Purpose: The purposes of this study were (1) to determine the current population-based mortality rate for the surgical treatment of abdominal aortic aneurysms (AAA) in Michigan, (2) to document changes in mortality rates over 11 years, and (3) to identify risk factors for operative mortality.
Methods: A statewide database provided clinical information on all Michigan hospital admissions with a diagnosis of AAA from 1980 to 1990. The mortality rate analysis included all admissions with a primary diagnosis of AAA that underwent repair. Determination of diagnoses and comorbidities were based on International Classification of Diseases-ninth revision-Clinical Modification codes.
Results: Conventional surgical repairs were performed on 8185 intact and 1829 ruptured AAA. Hospital mortality rates accompanying operation for intact AAA decreased from 13.6% in 1980 to 5.6% in 1990 (p < 0.001). Mortality rates over the 11 years averaged 10.7% in women and 6.8% in men (p < 0.001). Mortality rates averaged 10.7% in 4170 admissions of patients 70 years old or older and 4.2% in 4015 admissions of patients 69 years old or younger. Preexistent kidney failure was associated with an average mortality rate of 41.2% compared with 6.2% without this comorbidity. Preexistent dysrhythmia increased mortality rates from 6.6% to 13.6%. Uncomplicated hypertension, cerebrovascular disease, chronic obstructive pulmonary disease, diabetes, arterial occlusive disease, and ischemic heart disease in recent years were not associated with increased mortality rates. Hospitals with an annual volume of 21 or more intact AAA repairs had a surgical mortality rate of 6.2%, compared with 8.9% in hospitals with lower surgical volume (p < 0.001). Mortality rates for surgical repair of ruptured AAA averaged 49.8% and did not improve significantly over the 11 years studied.

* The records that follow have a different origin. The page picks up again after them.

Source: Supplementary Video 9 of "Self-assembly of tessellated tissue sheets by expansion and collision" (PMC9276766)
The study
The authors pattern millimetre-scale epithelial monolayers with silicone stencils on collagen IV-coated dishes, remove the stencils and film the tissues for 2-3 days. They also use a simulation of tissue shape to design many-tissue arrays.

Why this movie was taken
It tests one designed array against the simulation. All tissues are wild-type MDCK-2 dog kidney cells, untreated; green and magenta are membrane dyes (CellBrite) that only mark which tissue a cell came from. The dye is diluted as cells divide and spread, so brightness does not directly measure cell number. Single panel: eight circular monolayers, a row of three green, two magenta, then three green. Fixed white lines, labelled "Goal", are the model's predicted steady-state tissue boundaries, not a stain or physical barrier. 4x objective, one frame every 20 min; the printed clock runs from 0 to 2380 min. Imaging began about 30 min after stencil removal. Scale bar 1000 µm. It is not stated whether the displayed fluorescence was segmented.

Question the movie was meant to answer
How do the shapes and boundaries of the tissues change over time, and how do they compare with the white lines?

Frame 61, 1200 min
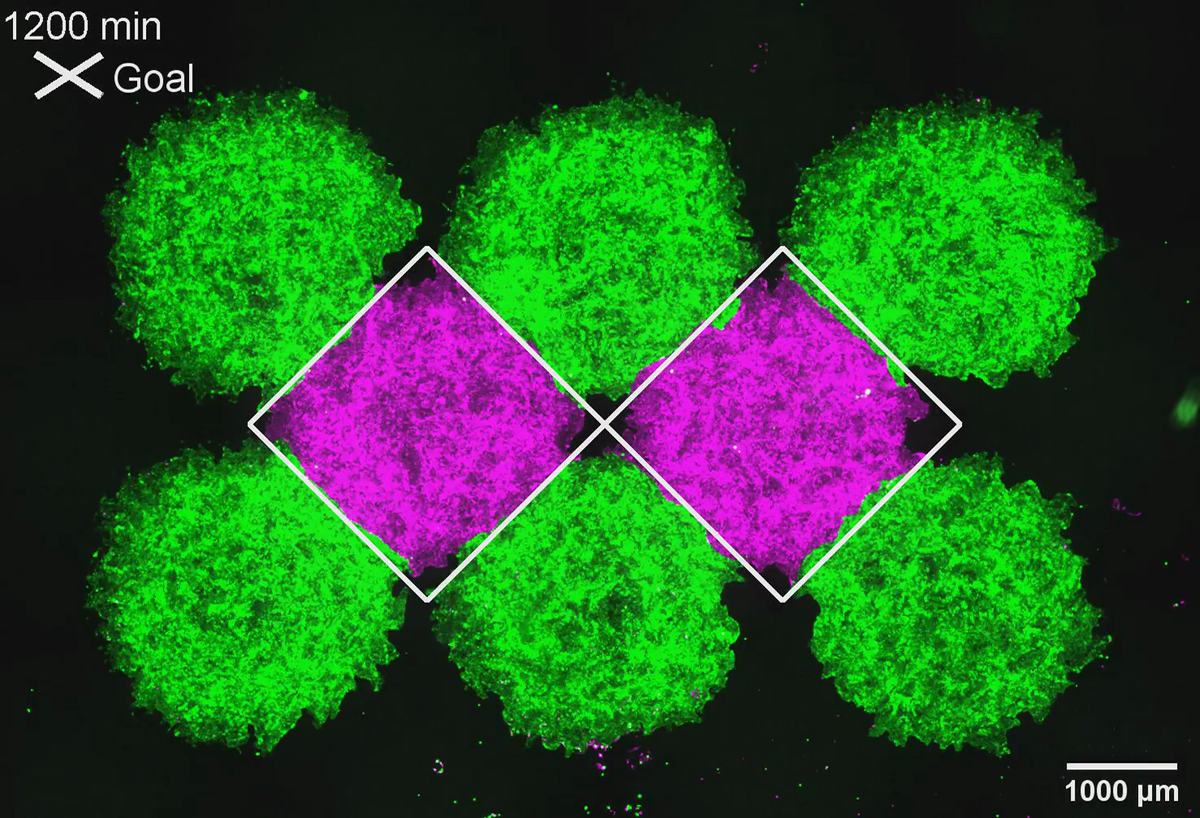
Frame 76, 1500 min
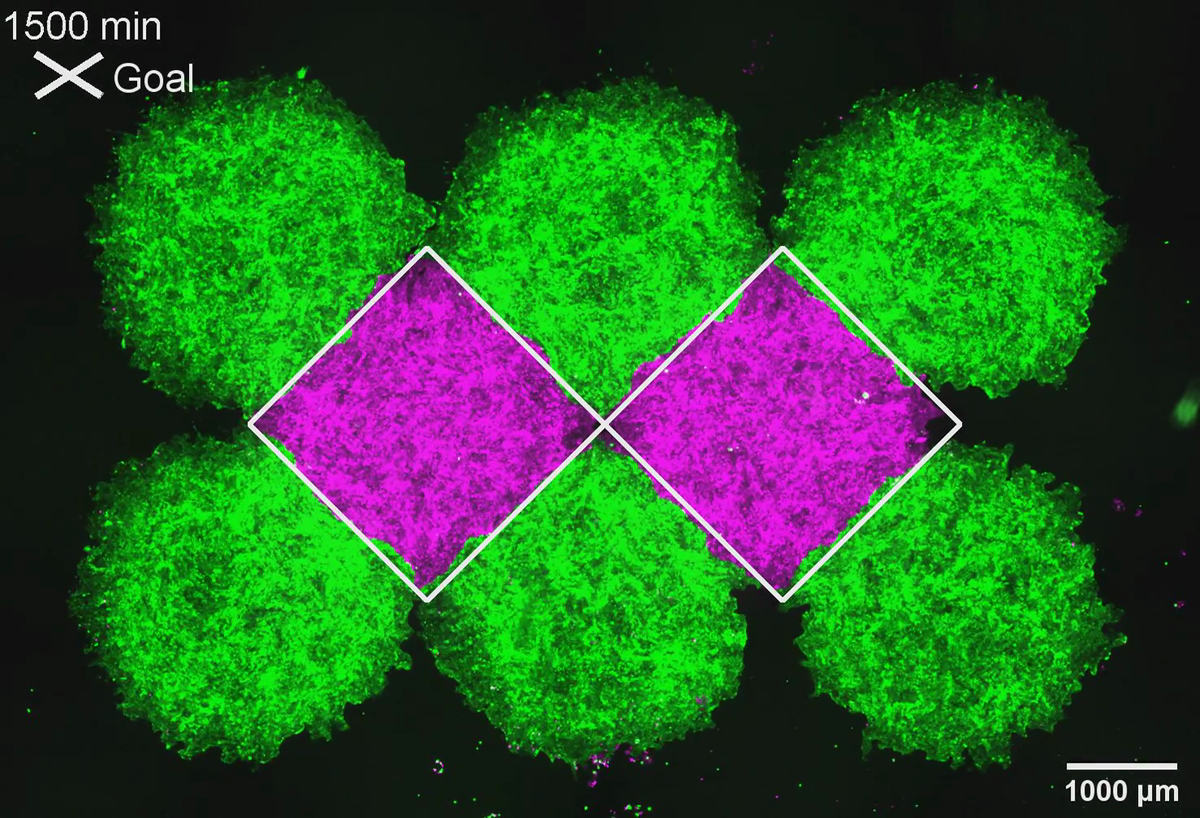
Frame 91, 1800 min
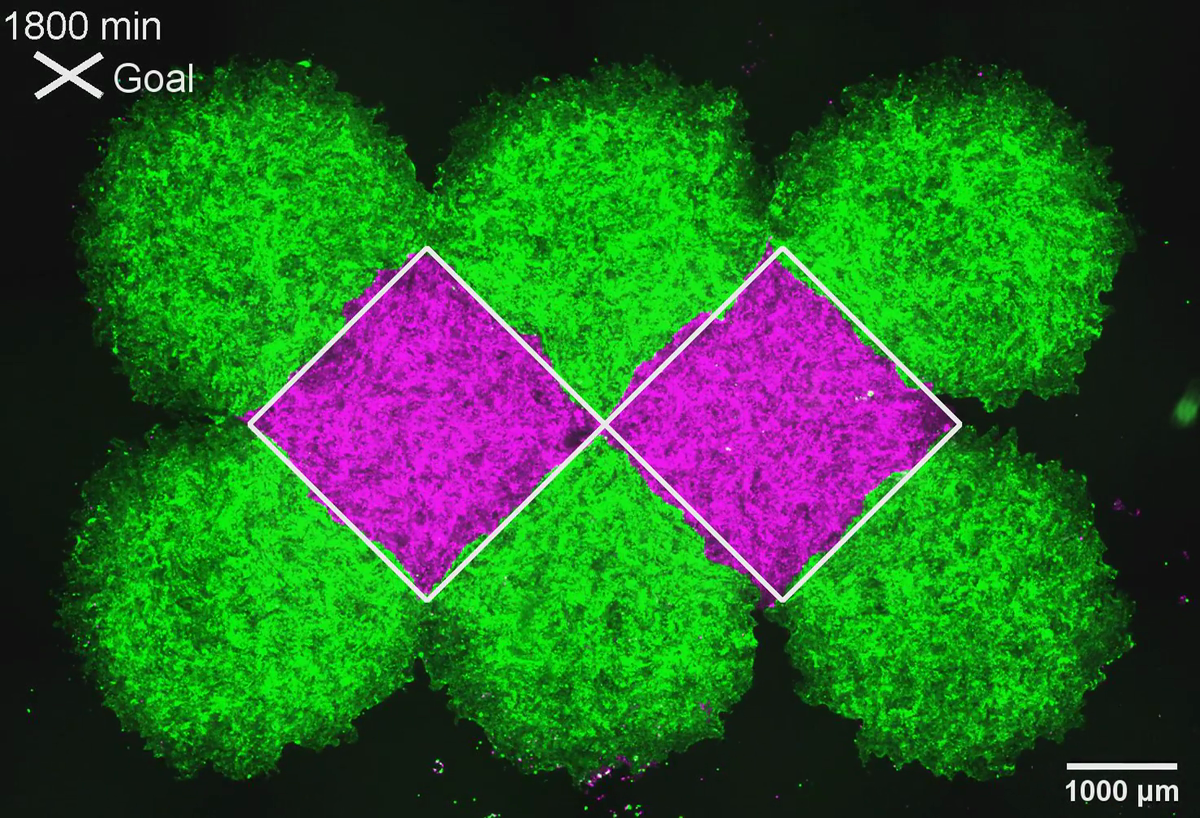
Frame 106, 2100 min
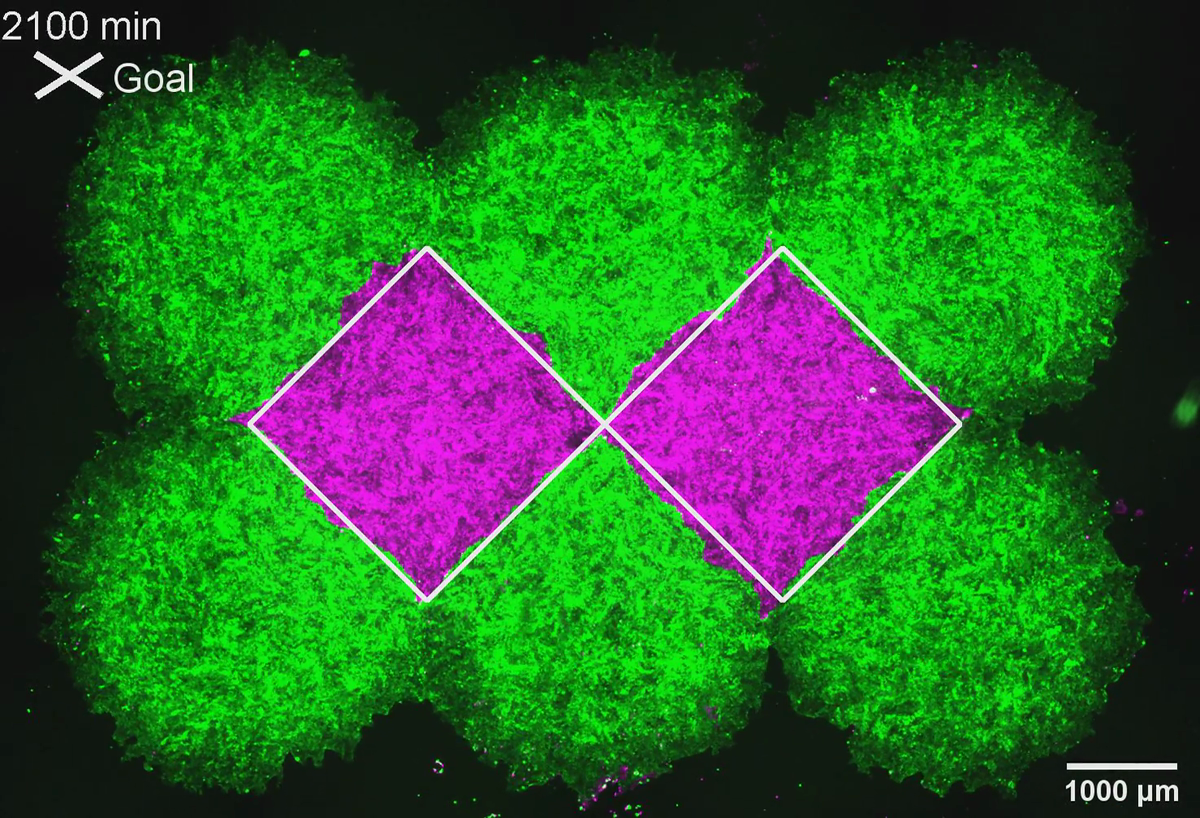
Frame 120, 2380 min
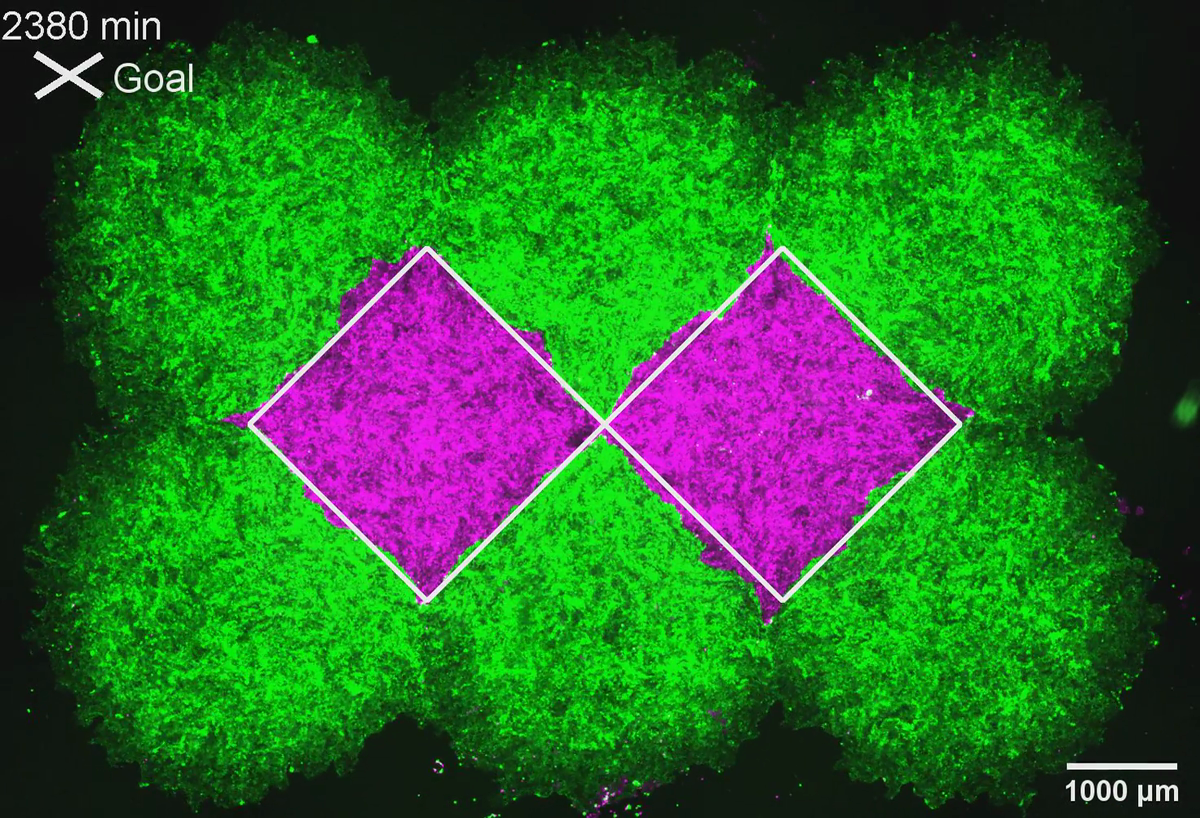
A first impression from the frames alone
Enclosed tissue keeps drawing out narrow tips along the seam between two outer sheets. Seen: middle tissue extends as pointed tips past the predicted corners. The left outer tip keeps lengthening after the two outer sheets have met ahead of it, while the diamond's flanks and interior are almost still (earlier notes: tip about 0.02 to 0.2 mm, interior drift about 3 µm/h at the end). Inference: the tip is not simply filling bare matrix. Outer cells streaming outward on both sides may drag the middle cells at a three-tissue junction, or an internal pressure may leak out there, because the young outer-outer seam is the least crowded path. Tip lengths differ between corners, so local flow or the timing of capping may matter. A steady-state shape model with contact arrest would not obviously produce growing tips.

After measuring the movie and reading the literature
Trapped cell sheet's tips stretch with neighbours' flow
At three of the six free corners of the middle cell sheets, a narrow tip kept lengthening for hours after the outer sheets had closed around it, moving at nearly the same speed as the outer cells beside it; the paper already describes such points as "escapes".

No perturbation or force measurement exists here, so cause is untested; what follows is motion only.

The tips are real. At three of six free corners, middle tissue reaches 0.21-0.24 mm beyond the predicted outline; the other three reach at most about 0.05 mm. At the left outer corner the outer sheets close ahead of the tip at frames 90-94, and pixels there become brighter than bare dish. The tip then gains another 0.11-0.13 mm in eight hours. The right top and right bottom tips each gain about 0.1 mm after enclosure. The right outer corner, sealed last, hardly grows.

Before sealing the three long tips advance at 19-28 µm/h; afterwards at 11-16 µm/h. Tip material then moves like outer cells beside it at all three: 13.6, 10.8 and 11.8 µm/h, against flank ranges of 9.9-13.2, 10.3-10.9 and 6.9-14.7. The diamond's centre is much slower, and flanking cells converge on the seam. The enclosed point is thus stretched between a slow centre and cells flowing toward the outer edge.

Two results go against a purely passive tip. At two of three tips the visible edge moves 2-4 µm/h faster than the flanking average, though this excess vanishes at the lowest threshold. Some nearby patches were slower than the edge. Pressure, crawling or cell intercalation may therefore add to the flow.

The paper's one capped close-up, Video 12, agrees: after the green sheets meet, a magenta thread gains 63 µm in 4.3 h, moving at 14 µm/h between green cells moving at 11-20 µm/h. Video 11 shows an open escape, and Videos 8 and 10 were not informative.

The phenomenon is the paper's "escape": inner tissue squeezing between two outer tissues with co-migration of all three, overshooting the model (Fig. 5, Supplementary Figs. 7-8). Boundaries are pinned in that model, which explains the failure. Fig. 3e shows this experiment's final tips. I did not find lengthening after sealing described; the authors say escape needs an open path, and the Video 12 legend allows very little necking once capped.

So this is a confirmed observation of a reported effect, with a small unreported addition: slow lengthening after capping, in four capped tips, probably by shared flow. Many capped junctions, with the outer edge halted in some, would test it.

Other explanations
1) Internal pressure or a weak seam pushes the tip out (about 15%). For: the tip edge exceeds flanking speed at 2 of 3 tips. Against: tip material does not clearly exceed it at any of 3, and tips slow on sealing. The authors dispute weak adhesion and pushing in their reply, by argument rather than force data.
2) Active crawling of tip cells between the sheets (about 8%). For: same edge excess; the paper finds faster cells in open escapes (Fig. 5g-h). Against: tip material matches flank speed after sealing.
3) Tip only fills bare matrix throughout (about 5%). True before sealing. Against afterwards: corridor intensity at 2 corners, and Video 12, where cells are resolved.
4) Drift, fading or threshold artefact (about 2%). Three tips move outward in three different directions; fading would shorten them.

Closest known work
PMC9276766 (opened; source, nearest): same cells, same tips, co-migration stated, overshoot measured. Left as new: lengthening after capping, measured at 3 tips here plus 1 in Video 12, and its match to flank speed. PMC10354467 (opened, passages only; models of the same experiments including the eight-circle array): a search for escape and tri-tissue found only the Escher simulation, so tips do not appear to be treated. Searches in checks found no other paper on three-tissue tips.

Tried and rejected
First tip detector was cut by the white line; replaced by detection outside the line. Drift check failed: blurred spot lacked texture, and the debris patch moved about 20 µm/h and is not fixed. Automatic tip tracking in Video 11 jumped to unrelated specks. The magenta patch at the right outer corner overlapped the static line and was discarded. My earlier statement that the tip "never overtakes" its neighbours was too strong: measured at matched positions, the tip edge outruns the flanking average at 2 of 3 corners, and the claim was narrowed.

Conclusion: Despite a dramatic drop in surgical mortality rates, repair of intact AAA remains a formidable undertaking. This population-based series documents a substantially higher mortality rate than most selected series. The unchanged mortality rate for ruptured AAA suggests that development of better algorithms to identify those AAA most apt to rupture and earlier intervention in those instances is likely to improve patient survival rates.